却听他丝毫没有适可而止的意思:“先驸马卫桑出身清流名门,又得先帝赐婚,败军之际、危难之间、紫宸殿前,他更是以性命替殿下铺路。这些事我一样都做不到。”
他说这些话的时候很冷静,甚至带着一丝对自己残酷的剖析:“我没有名分,没有家世,没有他那种干干净净的出身,所以我也不打算与他争那个位置。无论当年在公主府,现在,还是往后,我所求的一直都是在殿下身边有一个不会被人质疑,不会遭到驱赶的位置,仅此而已。”
他说完之后,帐内便倏而安静了下来。庄孟衍反而感到了一种少见的轻松,他终于将那些一直压在心底的话摊开在了两个人之间。
他嫉妒卫桑。
这一点,早在卫桑还未成为驸马时,他便已心知肚明。因为卫桑太干净了,与他满身的污浊形成鲜明而刺目的对比。他甚至畏惧从姜云昭口中听到那个名字,也抗拒任何与卫桑有关的消息。
可怕什么来什么。他求而不得的东西,于卫桑而言却唾手可得。甚至不必卫桑主动争取,自有先帝以卫家满门的性命相胁,逼他尚主。
卫桑得到了庄孟衍求而不得的身份,得到了光明正大站在姜云昭身边的资格。他什么都不必做,甚至连这门婚事都是被迫的,丝毫不会折损他那纤尘不染的清高。
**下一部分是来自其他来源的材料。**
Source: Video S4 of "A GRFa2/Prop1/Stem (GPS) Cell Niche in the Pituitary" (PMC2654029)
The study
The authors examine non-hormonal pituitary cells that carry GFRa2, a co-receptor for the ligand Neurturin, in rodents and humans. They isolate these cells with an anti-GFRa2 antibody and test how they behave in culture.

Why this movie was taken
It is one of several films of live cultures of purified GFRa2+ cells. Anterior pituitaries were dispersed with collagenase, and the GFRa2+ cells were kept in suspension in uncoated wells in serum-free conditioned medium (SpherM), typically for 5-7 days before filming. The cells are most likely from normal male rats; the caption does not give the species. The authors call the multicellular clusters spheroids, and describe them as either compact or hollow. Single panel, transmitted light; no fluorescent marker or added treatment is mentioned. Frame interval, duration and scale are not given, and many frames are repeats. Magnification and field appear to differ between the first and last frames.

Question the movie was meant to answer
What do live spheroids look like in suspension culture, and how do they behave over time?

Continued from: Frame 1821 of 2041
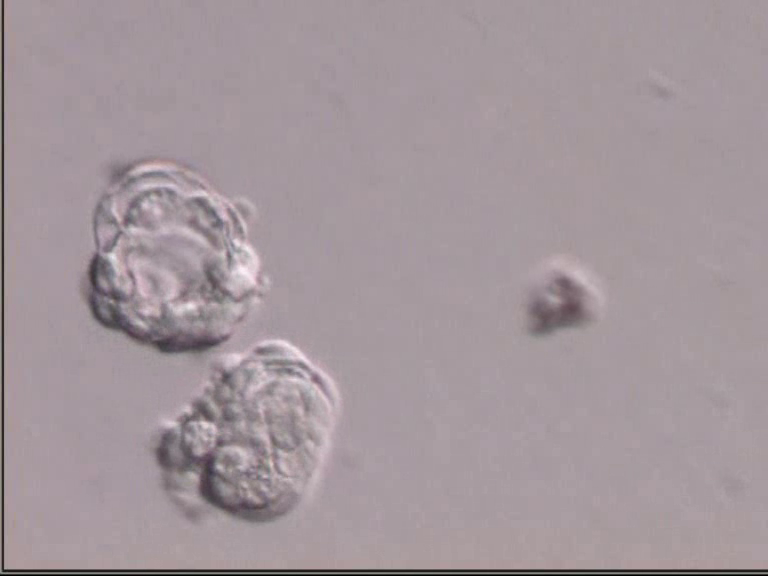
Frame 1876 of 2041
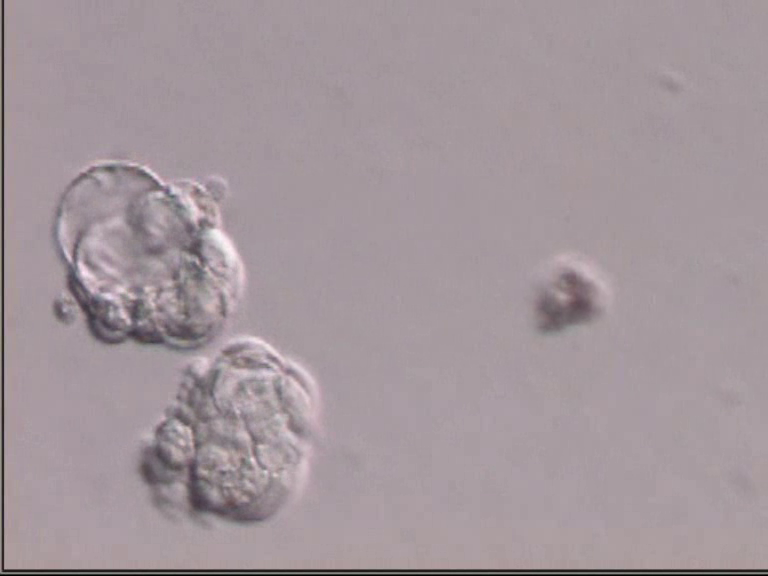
The hollow spheroid tumbles quickly early in the interval, then nearly pauses before a smaller late movement, so its rotation is still intermittent. It turns slightly in-plane in its earlier sense but mainly rolls out of plane, bringing the full thin-walled dome into profile over a cup of rounded cells and exposing a small attached body on its outer flank. The two dome contours I noted last time were therefore probably the dome wall and the cup's lip overlapping, rather than a divided cavity. The broad, unbroken dome again fits a sealed cyst, and small thickenings along its wall may be parts of stretched cells.

The compact spheroid turns only a little and rolls slightly, revealing different cell borders. The gap between the two narrows again without an evident lasting contact, so separation did not simply continue. Both shift the same way while the clump and dish debris stay fixed, so this is real travel rather than stage movement. Local flow or unseen cilia could drive this without adhesion.

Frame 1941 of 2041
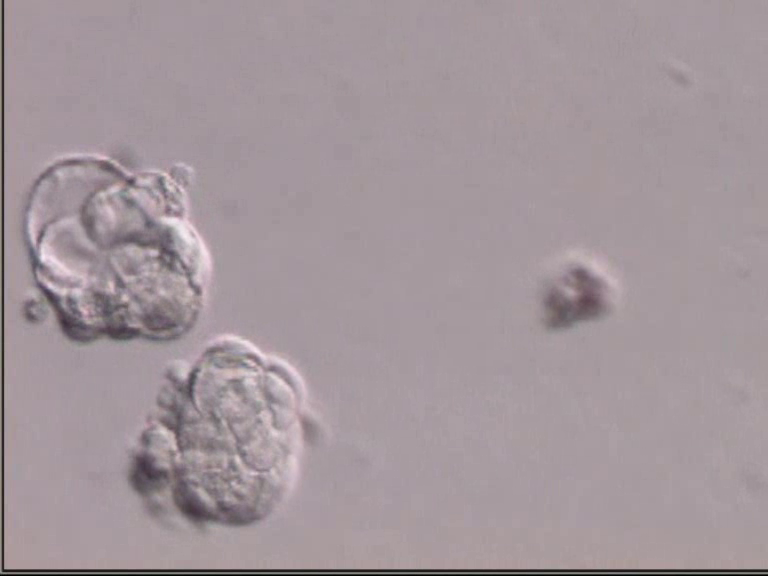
The hollow spheroid keeps rolling out of plane, now slowly and without the earlier lurches, while its in-plane orientation hardly changes. Its two small attached bodies hold nearly the same positions on the rim as the cells beneath the dome swing toward the dome's edge, so the roll axis probably runs roughly through both bodies. The dome narrows to a crescent with an unbroken wall, so viewpoint explains this better than fluid loss.

Sharper rounded outlines meeting at a cleft now appear beneath the dome. I was too quick to dismiss a divided cavity: these could be large bulging cells, the folded lip of the cup, or partitions between fluid spaces.

The compact spheroid rolls only slightly. As it moves off, it uncovers a stationary blurred body that it had hidden earlier, which lies beside its outer flank and is not part of it. Both spheroids drift the same way, the hollow one about twice as far, so the gap widens again and no lasting adhesion re-forms. The clump and debris stay fixed, so the stage is not moving; unseen cilia or local flow could drive the drift.

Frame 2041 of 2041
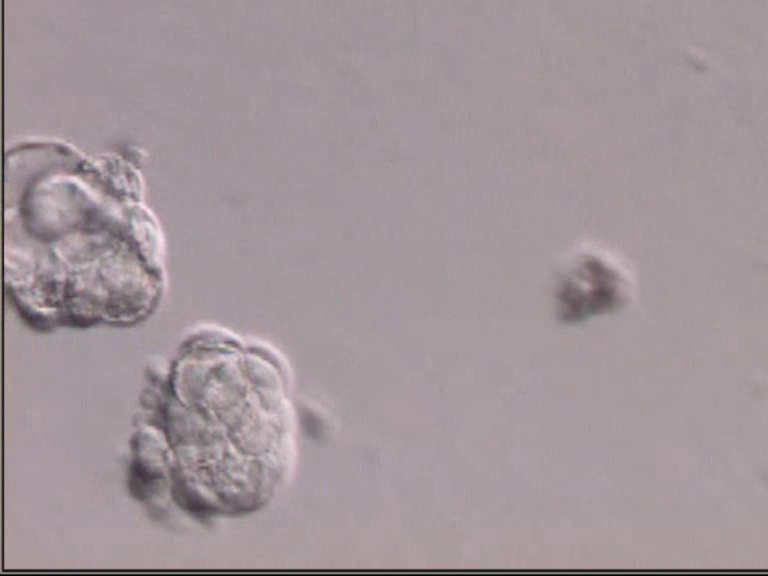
The hollow spheroid rolls slowly out of plane and drifts steadily away from its compact neighbour, moving about twice as far, so the gap widens with no strand between them. The clump and the debris on the dish stay fixed, which rules out stage movement; surface cilia or local flow remain the candidate drives, neither seen directly. The compact spheroid keeps nearly the same orientation and cell borders.

As the cyst rolls, one outline beneath its dome becomes a rounder, smooth-edged body, still joined to the wall by a ridge of cells. Because it stays coherent through the roll, a swollen cell or smaller fluid space now seems likelier than a mere folded lip. Part of the dome has left the field, but what remains is smooth and unbroken.

Across the film, both spheroids stay intact while moving and touching, without fusing; their apparent enlargement is a gradual magnification of the image, not growth. Cohesion within each clearly exceeds adhesion between them.

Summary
GFRa2+ pituitary cells, given little to attach to, stay together as two multicellular spheroids, probably through cadherin-based adhesion. One is compact; the other is a cup of cells capped by a thin, taut dome, probably a sealed, fluid-filled cyst. From frame 1 to about 1016 they stay in contact and turn together through nearly half a circle; at first the hollow one sweeps around a pivot inside its slower-travelling partner. By 1221 the hollow spheroid rolls over its partner, and by 1366 it spins mostly alone. The compact spheroid briefly turns the opposite way by 1441, then hardly turns. The hollow one continues intermittently, rolling out of plane, until the two separate by 1821, and the gap is wider by 2041. Debris on the dish stays fixed throughout once a gradual 1.5-fold magnification is allowed for. A loose clump is pushed outward as the hollow spheroid passes (about 870-957), moving on after a gap opens, then creeps back and rests. This points to local forcing of the fluid, perhaps by surface cilia, though none are resolved. Both spheroids stay intact without fusing or clearly growing.

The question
The movie answers partly. It clearly shows both architectures: packed rounded cells in the compact spheroid (frames 1 and 2041), and in the hollow one a thin-walled dome (926) and cells ringing a clear interior (1776). It also shows that spheroids rotate, tumble and travel across the dish, touch without fusing (1-1776), then part (1821-2041). The cavity neither visibly collapses nor steadily inflates; its changing outline mostly follows viewing angle. The movie does not show how spheroids form, whether compact ones become hollow, or what drives motion. With two spheroids, no time scale, many repeated frames and abrupt jumps such as just before 1777, rates and typical behaviour cannot be judged.

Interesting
1. The hollow spheroid spins independently (1221-1776) while the compact one turns little or briefly the other way. In another film of the study, a similar hollow spheroid tumbles away from a compact neighbour that stays almost in place among fixed debris, so the drive probably belongs to the hollow one. Other films of these cultures are captioned as showing beating cilia, and airway spheroids with outward-facing cilia rotate and travel (PMC11888266). Confidence is fairly high for local drive, moderate for cilia. High-speed imaging, tracer beads, acetylated-tubulin staining and a dynein inhibitor would test it, with fixed spheroids as a flow control.

2. The cyst combines a thick cup with a thin dome that survives tumbling. Its cells may transport fluid inward, with the dome a weaker, stretched region; confidence is moderate. If cilia face outward, the apical surface may too, so transport would run apical to basal. ZO-1 and polarity staining, dye exclusion and transport inhibitors would test this; sectioning or confocal imaging would identify the rounded body beneath the dome (2041).

3. Long contact produces no fusion, and separation leaves no visible strand (1821). Outer surfaces may lack exposed adhesion molecules; E-cadherin is present in the pituitary stem-cell niche (PMC4730319), but its place on these spheroids is unknown. Confidence is high for weak contact, low for its cause. E-cadherin staining and pairing intact or calcium-depleted spheroids would test it.

如今卫桑不在了。庄孟衍终于可以站在姜云昭身侧,他拥有了曾经最渴望的东西——靠近她、参与她的决策、在她沉默时安静地陪在身侧。可他心里清楚,这一切的获得,并非因为他比卫桑更好,而是因为卫桑不在。
他甚至不敢细想这个事实。
卫桑真是太狡猾了。他却忍不住想道。
一死了之,却彻底成为姜云昭记忆中永远也无法抹去的身影。他的确不争不抢,只是在最恰当的时机用最决绝的方式留在她心中罢了。往后无论多少人站在姜云昭身边,都不会再有人能取代他。
毕竟,一个已经死去的人永远是最完美的。